I want everyone to be able to enjoy this delicious dish.
It's usually thought of as a quintessential English dish, but was actually invented by an Italian, its history is documented, and it's not even that old, less than 200 years old.
When I learned this I tried it with Italian sausage and I've never looked back. Where I live in Ontario you can't get a good English sausage for love nor money anyway, so, problem solved. You can use any sausage, and those with a herb flavour are wonderful, if you can obtain them.
Anyway, there are three steps that are vital to make this dish a success.
1. The right batter.
2. A HOT pan.
3. A HOT oven.
For this reason (all this heat) this is not a recipe suitable for children. Please bear that in mind.
OK, so pre-heating that oven is critical. Turn it up to HOT. If it isn't 100% clean it may even smoke as stuff burns off the inside, vent that out if need be, LOL. So for an electric oven you need it at 450F/230C.

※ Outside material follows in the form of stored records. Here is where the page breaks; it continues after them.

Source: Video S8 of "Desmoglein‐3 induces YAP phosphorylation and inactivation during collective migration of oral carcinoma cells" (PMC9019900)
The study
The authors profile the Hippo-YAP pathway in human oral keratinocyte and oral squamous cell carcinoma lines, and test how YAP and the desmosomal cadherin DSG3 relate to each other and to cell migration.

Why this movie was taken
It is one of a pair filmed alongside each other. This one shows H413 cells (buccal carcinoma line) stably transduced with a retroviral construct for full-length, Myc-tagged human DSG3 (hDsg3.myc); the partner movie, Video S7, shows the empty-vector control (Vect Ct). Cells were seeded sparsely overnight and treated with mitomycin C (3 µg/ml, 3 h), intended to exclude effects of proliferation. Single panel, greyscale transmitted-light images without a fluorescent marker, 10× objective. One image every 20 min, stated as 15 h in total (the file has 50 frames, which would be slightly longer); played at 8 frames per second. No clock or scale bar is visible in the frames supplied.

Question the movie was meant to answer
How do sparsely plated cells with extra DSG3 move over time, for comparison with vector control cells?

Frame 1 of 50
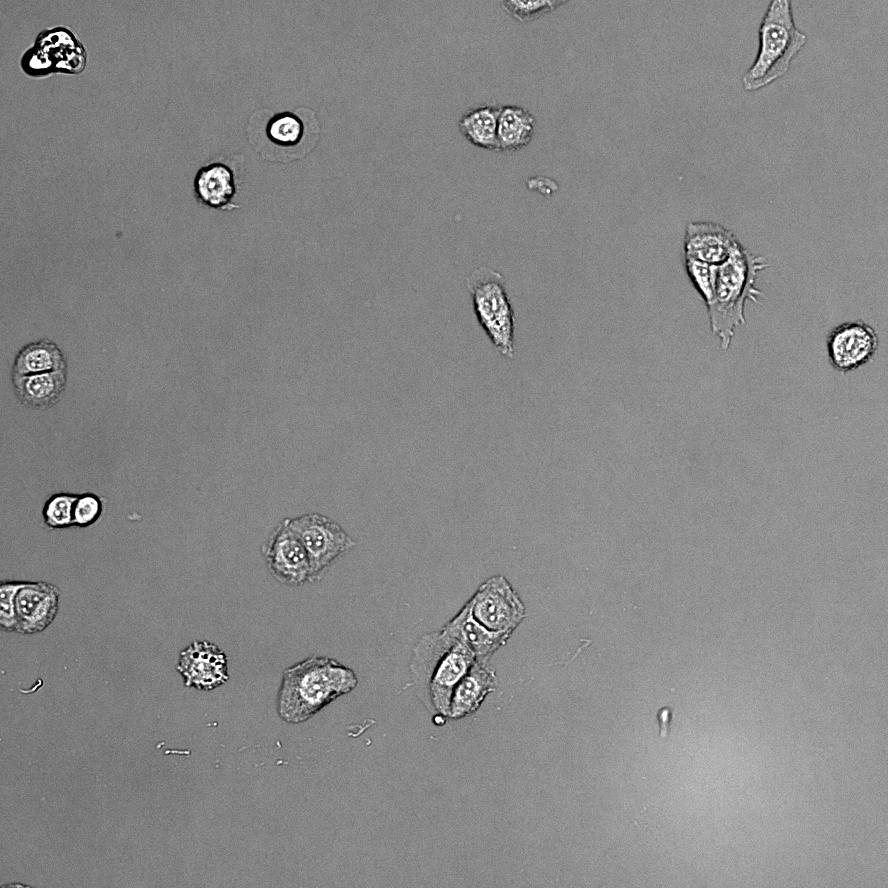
These H413 carcinoma cells come from buccal epithelium, whose cells normally hold together through desmosomes, where DSG3 binds partners on neighbouring cells and connects through plakoglobin and plakophilins to desmoplakin and keratin. DSG3 outside junctions has also been linked in other work to Src (PMC2997060), Rac1 (PMC4022105) and ezrin signalling, so extra DSG3 could either strengthen cohesion or promote the actin-driven protrusion that cells crawl with. Sparse plating leaves open substrate to explore, and mitomycin C crosslinks DNA to limit division, so changes in position should mostly reflect movement. DSG3 itself is not visible here.

The cells have attached, but unevenly. Several are already in pairs or groups of three or four with closely apposed borders; these may be sisters from before treatment or cells that met, and contact alone does not prove mature desmosomes. Some single cells look polarised, one with a thin lamella at one end and a tapered opposite end, another with a broad lamella beside its nucleus. The upper trio bears spiky projections, either filopodia or retraction fibres. Other cells have compact, rounded bodies; most are poorly spread, but one near the upper left is ringed by a wide, very thin lamella. One knobbly, vacuolated cell is probably damaged or dying. Strands on the substrate may be remnants left by moving cells, though one frame cannot show movement.

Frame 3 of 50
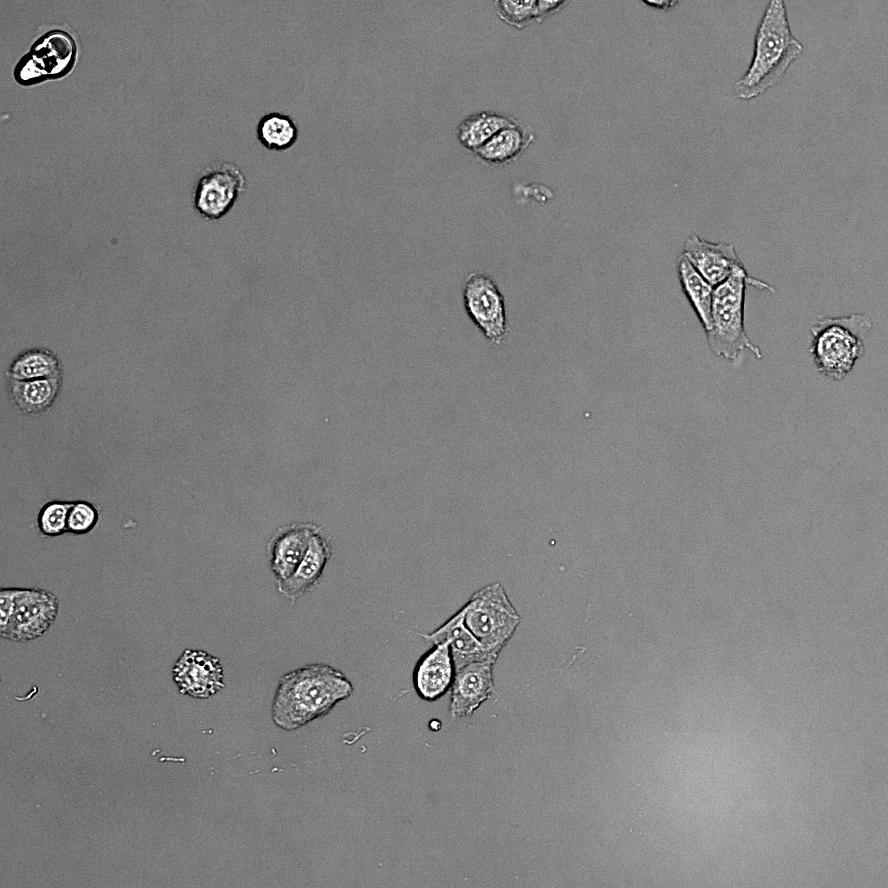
Over about 40 minutes, these cells remodel their edges and rearrange against each other more than they travel. In the lower group of four, the outer cell withdraws its broad lamella, leaves thin fibres at the old edge, then rounds into a teardrop joined to its neighbour by a narrow neck. A spread cell that rounds this fast while leaving fibres behind may be entering mitosis despite mitomycin C; actomyosin contraction with loss of substrate adhesion, without division, could look the same so far. The tether shows that contact persists, but not which junctions hold it.

Two pairs rotate clockwise without separating, the upper-centre one by nearly a quarter turn, so their cells generate traction while staying coupled. The elongated single cell pulls in its rear while its front holds, a small step forward. One compact cell at the right puts out a new lamella, whereas another near the upper left withdraws its thin skirt. The shared shift of cells and debris is stage drift. Without the control, none of this can be assigned to DSG3.

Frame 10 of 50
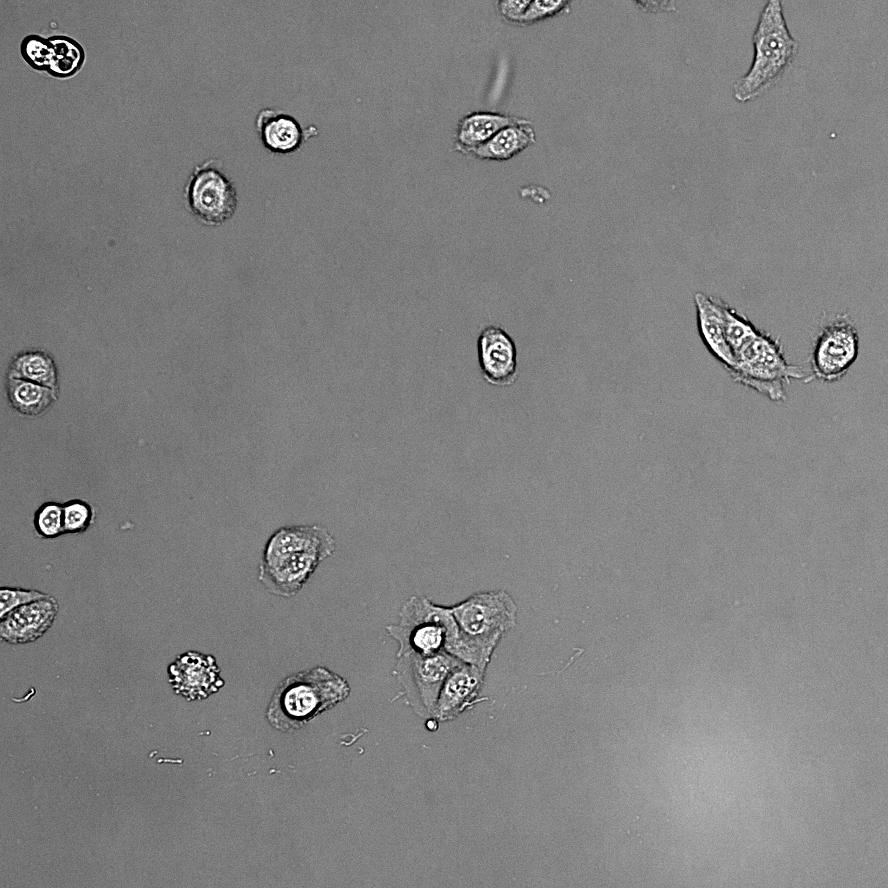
One carcinoma cell has completed division, so mitomycin C has not eliminated proliferation here. The teardrop cell in the lower group rounded fully, then within about 20 minutes split into two blebbing bodies. One daughter has flattened back among its neighbours while the other is still compact, so cell number alone cannot be read as migration or aggregation. Beside this group, a compact body rounds up within the outline of a cell that stays spread around it, and remains so for the last hour. It keeps nucleolus-like granules and does not cleave, so it is probably a second cell lying on or inside the first rather than a mitosis.

The upper trio migrates as a unit. Its cells line up into a narrow spindle, advance by about a cell diameter toward the lone cell at the right, and now extend thin processes that appear to reach it. Junctions probably transmit traction between them, though which ones is unknown. The central single cell inches forward as it rounds, then re-extends toward its former tail and ends well behind where it began: it reverses polarity rather than advancing. The upper-centre pair and the pair above the lower group each turn about half a revolution clockwise with little net travel, perhaps because their cells' traction forces largely cancel.

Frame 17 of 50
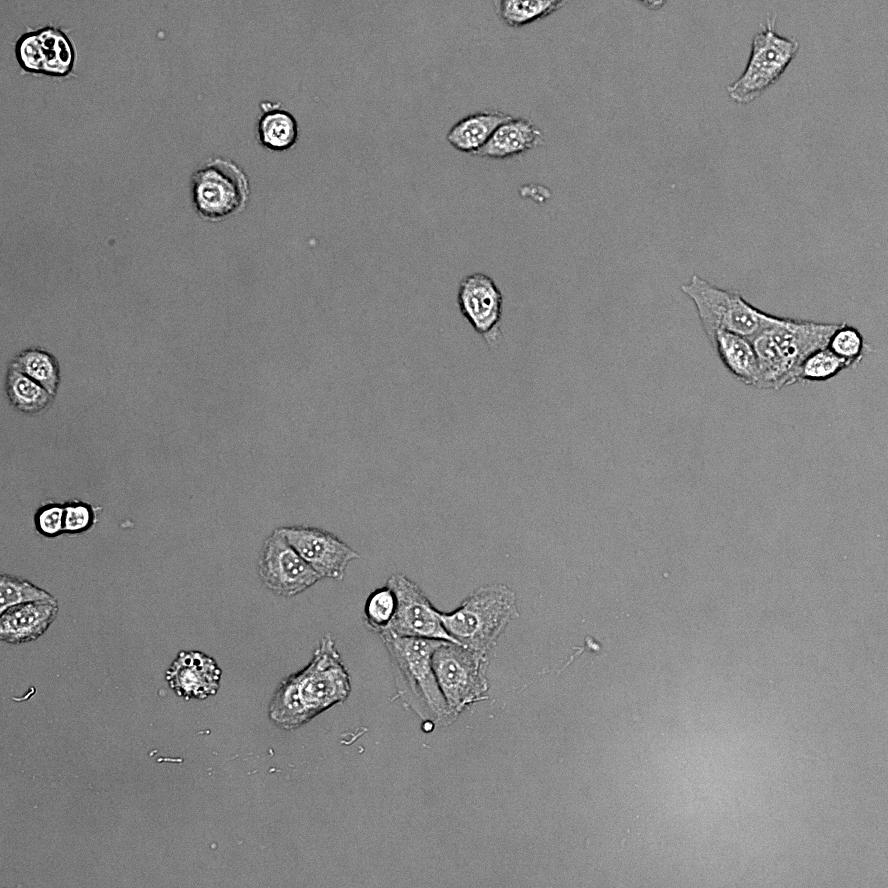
A second carcinoma cell divides, this time while attached to a neighbouring group, so the proliferation that escaped mitomycin C is not a single exception. The lone cell at the right rounds up against the trio within about 20 minutes of being touched, splits within another 60 to 80, and one daughter is already flattening. Either cells past S phase or a weak DNA-damage checkpoint could explain the escape. Contact survives rounding and cleavage, making a cluster of five, so one of those added cells came from division, not migration.

The trio now spreads instead of travelling. Its narrow spindle opens into a thin sheet, with one end anchored to the dividing cell and the opposite tip extending backward, probably through lamellipodial protrusion on several free edges. The upper-centre pair turns nearly half a revolution around an S-shaped border, whereas the pair above the lower group turns a further quarter or so, then stops and spreads. The central single cell reverses again and returns to about where it began, trailing a short tail. The rounded body beside the lower group flattens abruptly without cleaving and leaves two nuclei side by side, as expected if two overlapping cells are sliding apart; they put out a fan of spikes toward the group. In the lower group itself, the compact daughter shifts to the outer edge but remains rounded, so its respreading is slow.

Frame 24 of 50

While it heats up, arrange your sausages in a deep dish, such as a lasagne dish. Glass is easier to clean afterwards. Bake the sausages until they start to change colour. At this point THEY are hot. It's a good idea to place this on a larger oven tray just in case.
While the sausages cook, make your batter. Yorkshire pudding batter is all based on proportion by volume so you need a couple of measuring jugs. The following amount will be enough for four people over about half a dozen sausages.
Break 4 eggs into a cup, see where it measures to.
You will need the same amount of flour and the same amount of milk.
Put the flour and a pinch of salt in a bowl, and beat the eggs in well. Then beat the milk in slowly.
Now take your hot pan from the oven, run the fat from the sausages around the sides, then pour the batter in and put the whole thing back in the oven.
Do be careful with the instructions in italics there. It's very hot.
It is a matter of considerable argument among enthusiasts as to whether the oven should be turned down during the cooking time. I find that it can get too dark/crispy if you don't, so I give it 5 minutes to rise then I reduce the heat to 200C. It takes 20-30 minutres or so to cook depending on the size of the pan, but don't worry, it won't deflate if you open the door to check on it towards the end. It's the START that needs that punch of heat. So after 20 minutes, you can safely look, and you don't want to burn it.